Let's say we not only want to parse any integer, but than we want to restrict the number to be between 0 and 100 we could do.

my $hundred = p_matchf(qr/([+-])? \s* (\d+)/x, sub($sign,$num) {
    my $result = $num;
    if ( defined $sign && $sign eq '-' ) {
        $result = $result * -1;
    }
    if ( $result >= 0 && $result <= 100 ) {
        return $result;
    }
    return;
});

is(p_run($hundred,        "0"),  Some([0]), 'parses 0');
is(p_run($hundred,       "12"), Some([12]), 'parses 12');
is(p_run($hundred,      "+13"), Some([13]), 'parses 13');
is(p_run($hundred,    "- 666"),       None, 'not valid');
is(p_run($hundred,    "+ 666"),       None, 'not valid');
is(p_run($hundred,  "666f666"),       None, 'not valid');
is(p_run($hundred, "-666f666"),       None, 'not valid');
is(p_run($hundred,      "a12"),       None, 'not valid');

integer list

Consider that p_matchf also just returns a parser. And this parser can be used with all the functions you have seen so far. For example consider a string that either is just a single integer or contains multiple integers separated by a colon.

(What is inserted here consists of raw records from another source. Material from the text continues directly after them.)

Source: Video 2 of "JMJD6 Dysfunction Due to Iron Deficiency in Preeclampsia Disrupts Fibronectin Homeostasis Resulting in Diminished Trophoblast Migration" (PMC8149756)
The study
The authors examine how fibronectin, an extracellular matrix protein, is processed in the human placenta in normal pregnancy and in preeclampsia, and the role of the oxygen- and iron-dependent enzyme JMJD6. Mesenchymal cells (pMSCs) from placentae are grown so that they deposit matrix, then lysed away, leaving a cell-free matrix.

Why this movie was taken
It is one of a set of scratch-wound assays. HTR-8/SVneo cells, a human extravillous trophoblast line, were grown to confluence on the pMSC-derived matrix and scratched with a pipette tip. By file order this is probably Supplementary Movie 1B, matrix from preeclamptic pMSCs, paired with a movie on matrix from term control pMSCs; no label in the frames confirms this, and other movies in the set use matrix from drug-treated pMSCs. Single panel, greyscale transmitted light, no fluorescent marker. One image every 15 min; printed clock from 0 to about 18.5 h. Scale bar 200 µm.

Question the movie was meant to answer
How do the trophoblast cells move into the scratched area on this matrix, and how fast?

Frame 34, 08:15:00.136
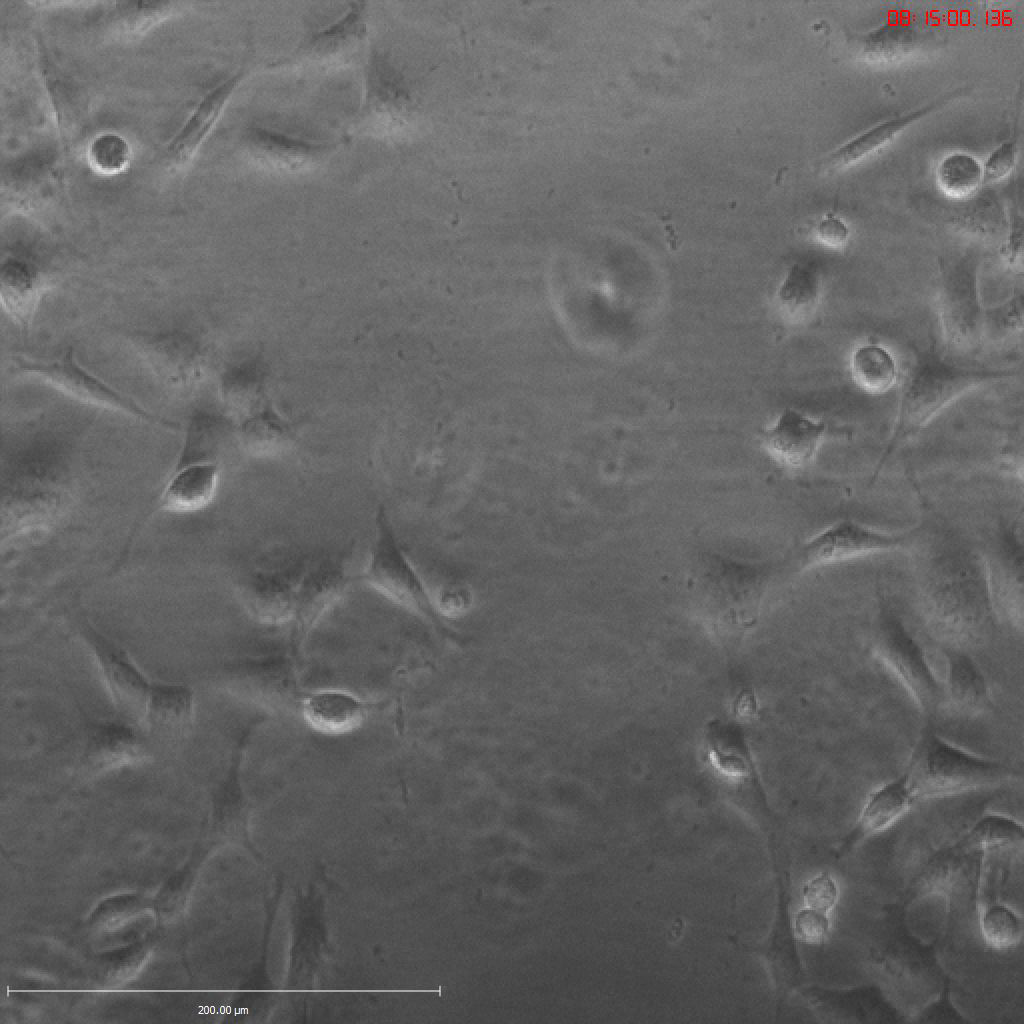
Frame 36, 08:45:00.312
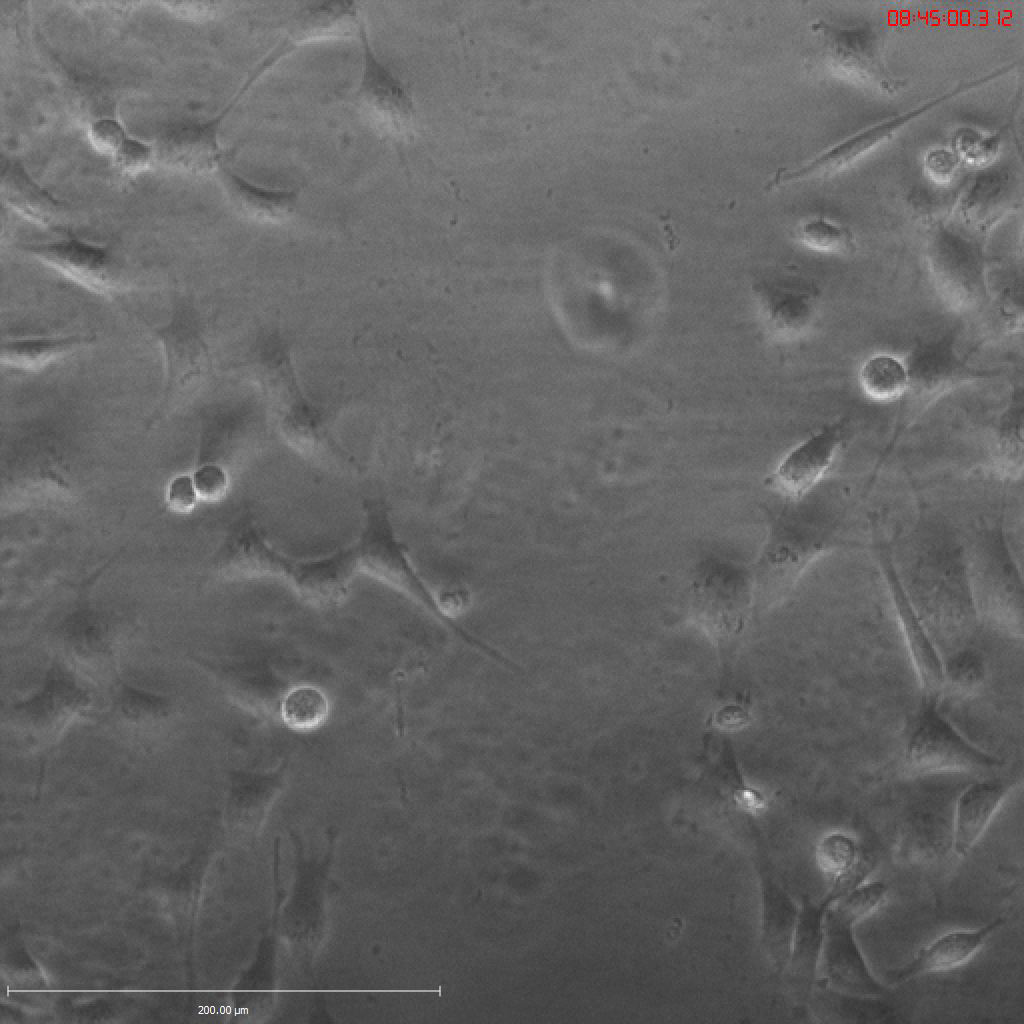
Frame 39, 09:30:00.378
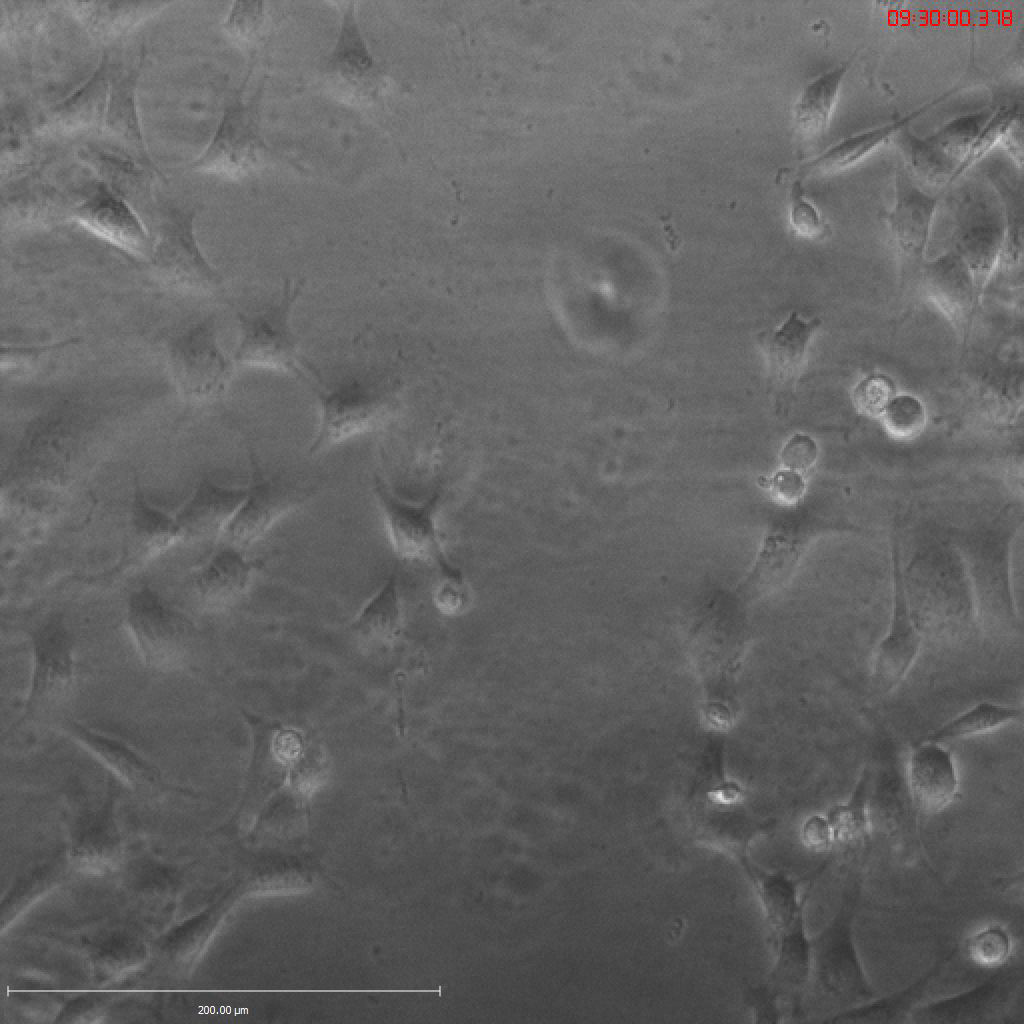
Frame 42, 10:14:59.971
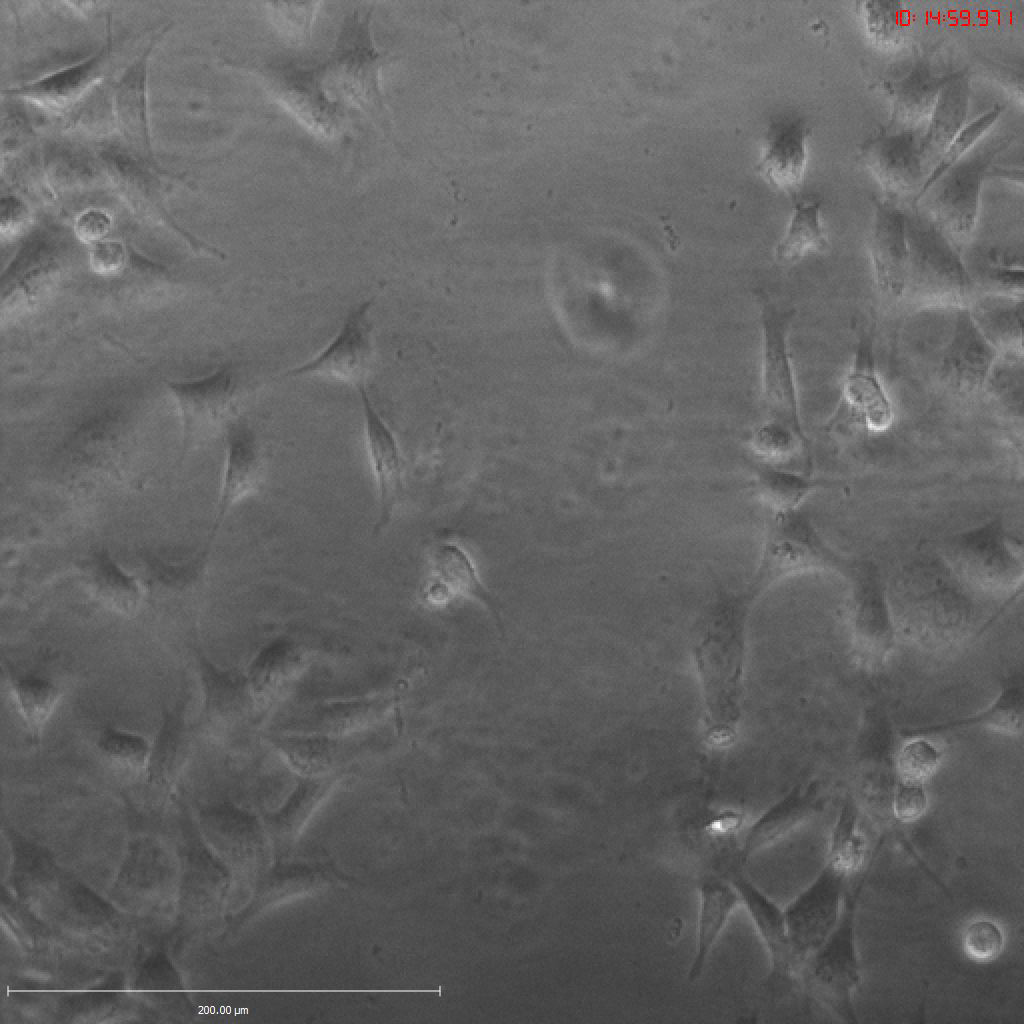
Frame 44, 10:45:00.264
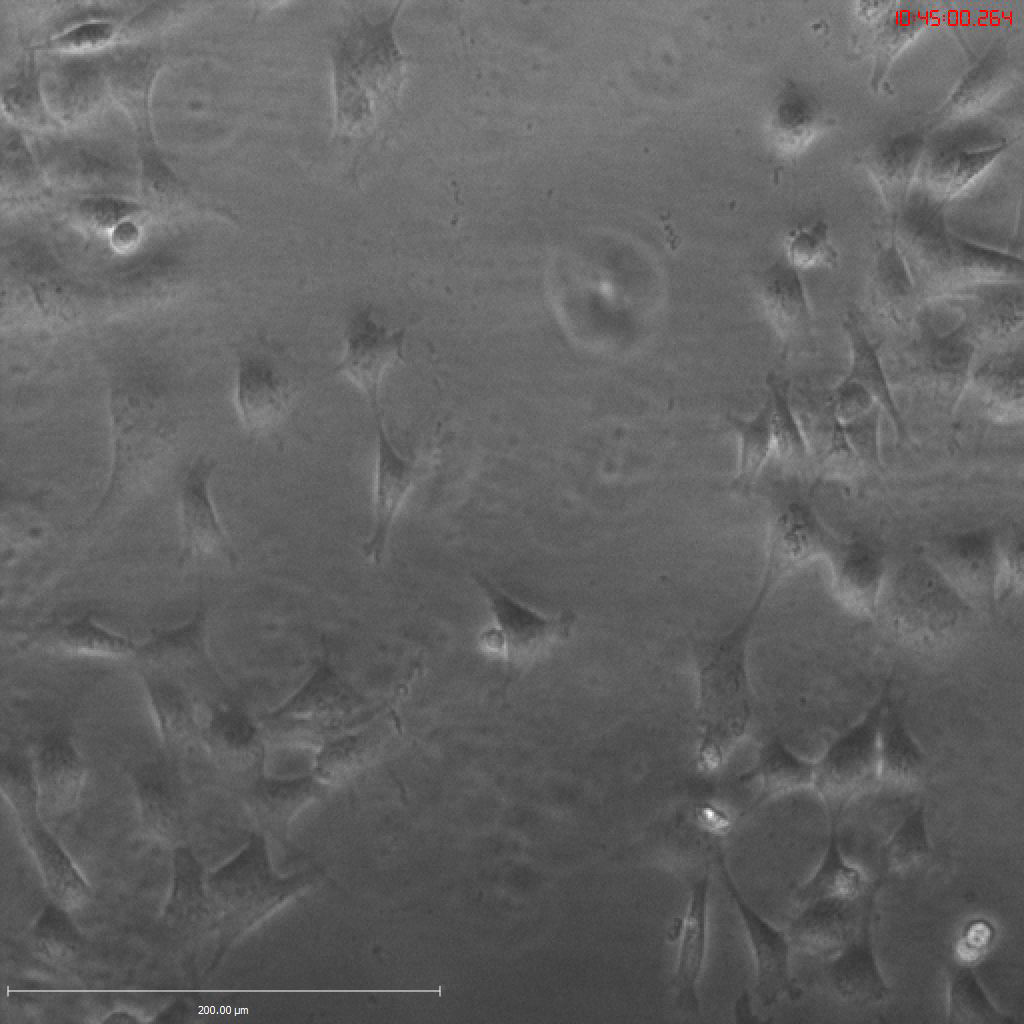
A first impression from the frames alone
A leading trophoblast reaches, captures and tows an inert round body, and one daughter keeps it after division. The body stays in one place, unspread, for about 8 h. The leader's process reaches it by 8:15-8:45, passes beyond it, then retracts to about its position by 9:15. From 10:30 the body travels with the leader through a roughly 40 µm surge, stays attached through rounding and division (13:30), and goes with one daughter, which turns back toward its own margin while its sister goes the other way. Capture by an adhesive or phagocytic protrusion with one-sided inheritance of the cargo is an inference; so is the idea that the cargo affects how the two sisters behave. Debris clearance by trophoblasts is known from other work, but unequal inheritance during wound migration is not part of the background.

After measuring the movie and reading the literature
Migrating placental cell drags a dead-looking body along
In one movie, one migrating placental cell drags a small, immobile, dead-looking body and, after it divides, one daughter carries the body for under two hours; clear dragging of debris is also seen in two of five sister movies, and nothing tested shows that the body affects the cells.

The tests that would establish capture, engulfment or an effect on the daughters (death stain, membrane or z imaging, pH dye, receptor block, faster frames, many divisions) cannot be run on this movie. What follows is one body, one carrier and one division.

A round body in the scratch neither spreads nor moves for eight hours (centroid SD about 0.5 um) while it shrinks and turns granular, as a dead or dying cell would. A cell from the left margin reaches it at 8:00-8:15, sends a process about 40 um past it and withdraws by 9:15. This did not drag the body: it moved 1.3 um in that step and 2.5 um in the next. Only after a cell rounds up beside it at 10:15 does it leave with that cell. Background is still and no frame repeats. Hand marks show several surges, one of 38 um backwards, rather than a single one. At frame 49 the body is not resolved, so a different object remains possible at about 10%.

my $int = p_matchf(qr/([+-])? \s* (\d+)/x, sub($sign,$num) {
    my $result = $num;
    $result *= -1 if defined $sign && $sign eq '-';
    return $result;
});

my $int_list =
    p_and(
        $int,
        p_many0(p_and(p_match(qr/\s* , \s*/x), $int)),
    );

is(p_run($int_list,       "1"),           Some([1]), '1 int');
is(p_run($int_list,     "1,2"),         Some([1,2]), '2 int');
is(p_run($int_list,  "12,-23"),      Some([12,-23]), '2 int');
is(p_run($int_list, "12,- 23, 0"), Some([12,-23,0]), '3 int');

Consider the p_match(qr/\s* , \s*/x) call. Here no capture is defined in the regex. This means that the regex still must match to be succesfull but it doesn't capture anything.

Conclusion

I hope you get an understanding of the working and how you can use regular expressions as single pieces to put a whole parser with transformation together.

There are still some more functions to cover but those shown here are the basics you can already use to built some complicated stuff.